### Exercise directions
Look through the listing underneath for "spermatozoa", and copy every line that has it.

### Entries provided
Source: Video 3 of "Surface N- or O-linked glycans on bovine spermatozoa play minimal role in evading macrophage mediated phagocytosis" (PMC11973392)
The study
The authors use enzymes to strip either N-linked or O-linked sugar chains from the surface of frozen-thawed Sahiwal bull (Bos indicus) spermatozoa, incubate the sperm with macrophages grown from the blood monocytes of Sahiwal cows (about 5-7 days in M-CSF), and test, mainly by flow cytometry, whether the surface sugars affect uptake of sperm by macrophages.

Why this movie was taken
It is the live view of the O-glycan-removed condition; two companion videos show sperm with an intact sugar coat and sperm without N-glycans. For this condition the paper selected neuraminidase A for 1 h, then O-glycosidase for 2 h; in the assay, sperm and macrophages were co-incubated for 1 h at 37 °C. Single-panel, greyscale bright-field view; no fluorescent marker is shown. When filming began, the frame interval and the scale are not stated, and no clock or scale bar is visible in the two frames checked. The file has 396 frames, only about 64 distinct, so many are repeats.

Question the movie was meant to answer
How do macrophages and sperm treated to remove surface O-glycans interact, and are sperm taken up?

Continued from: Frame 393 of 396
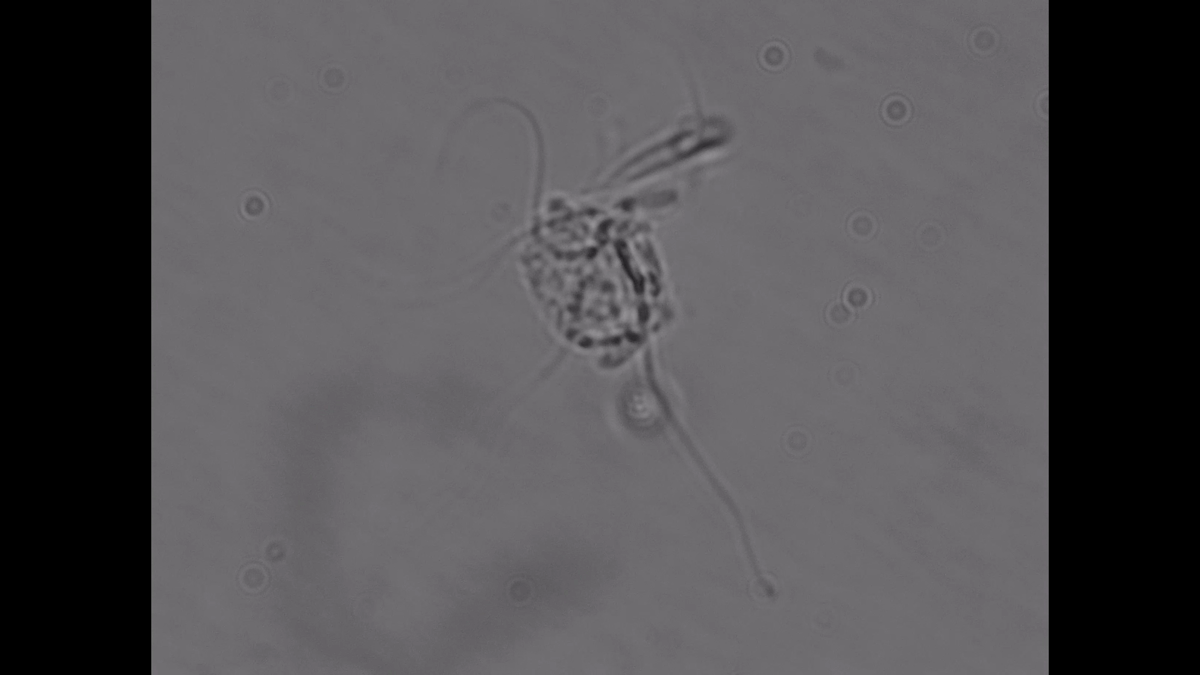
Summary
Macrophages bind targets through surface receptors, then wrap actin-driven membrane around them and seal them into phagosomes. This macrophage already holds several O-glycan-stripped sperm at frame 1, and it still holds them at frame 393. Between those frames its granules regroup repeatedly (clearly by frame 81), consistent with vesicle traffic, although passive jiggling and small depth changes may contribute. An oval beneath its upper margin gains a clearer granule border by frame 285 and keeps it.

The held sperm rock or tilt without advancing. The outermost group blurs and sharpens by frames 36-45 and again by 285-311, and the flank tails fade by 356 and return by 382. A free sperm passes the flank between frames 81 and 125 without being captured. As it passes, the macrophage and its held sperm turn together by about 1.3 degrees about the upper margin, then return by about frame 190. The long strand is carried along without net shortening. A second free sperm crosses far from the cell four times (about frames 28-58, 143-164, 249-276 and 356-391), on nearly the same arc, and is best explained as one sperm swimming in circles.

Times are frame numbers because the frame interval is unknown. Repeated frames make apparent pauses unreliable. If the free sperm swim at ordinary sperm speeds, the whole movie probably covers only seconds to tens of seconds.

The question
The movie answers the question partly. It clearly shows lasting contact: several sperm stay attached from frame 1 through frame 393, and their free parts move while their bases stay held. It does not show uptake. No phagocytic cup forms, no held sperm advances and no phagosome is seen to seal. If the movie is as short as the swimmers suggest, this says little about whether uptake follows, since engulfing a large target usually takes minutes. The dark rod in line with the long strand may be a sperm partly engulfed before filming, but frames 1, 152, 285 and 393 cannot separate this from a sperm lying over or under the cell. One macrophage cannot show whether O-glycan removal raised or lowered binding or uptake; the companion videos also show macrophages with several attached sperm, so attachment is not special to this condition. In buffalo, removing sperm O-glycans raised uptake by neutrophils (PMC7483552), but that is a different phagocyte.

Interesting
First, the arch and flank tails meet the cell near the granule-bordered oval, and no heads are visible outside it there (frames 285, 393). The oval is about as long as a bull head but looks broader, so it could be a sperm head, a nucleus or a vacuole; head-first binding or uptake is possible, with low confidence. DNA dye, a membrane label and confocal sections would distinguish these.

Second, the dark rod and long strand turn with the cell almost as one body (frames 99-152), yet the strand does not shorten. Uptake of a long sperm may stall at the tail, or the sperm may only be firmly stuck to the surface; confidence is low to moderate. Inside-outside staining, a pH-sensitive sperm label and actin imaging could decide.

Third, two free sperm move through the field, one of them almost certainly swimming, while the held sperm show little movement. Macrophages may retain immotile or damaged sperm more readily, or holding may itself still them; neither swimmer is seen to touch the cell, so confidence is low. Viability-sorted or deliberately immobilised sperm, compared with and without O-glycans, would test this.

### Final answer
Source: Video 3 of "Surface N- or O-linked glycans on bovine spermatozoa play minimal role in evading macrophage mediated phagocytosis" (PMC11973392)
The authors use enzymes to strip either N-linked or O-linked sugar chains from the surface of frozen-thawed Sahiwal bull (Bos indicus) spermatozoa, incubate the sperm with macrophages grown from the blood monocytes of Sahiwal cows (about 5-7 days in M-CSF), and test, mainly by flow cytometry, whether the surface sugars affect uptake of sperm by macrophages.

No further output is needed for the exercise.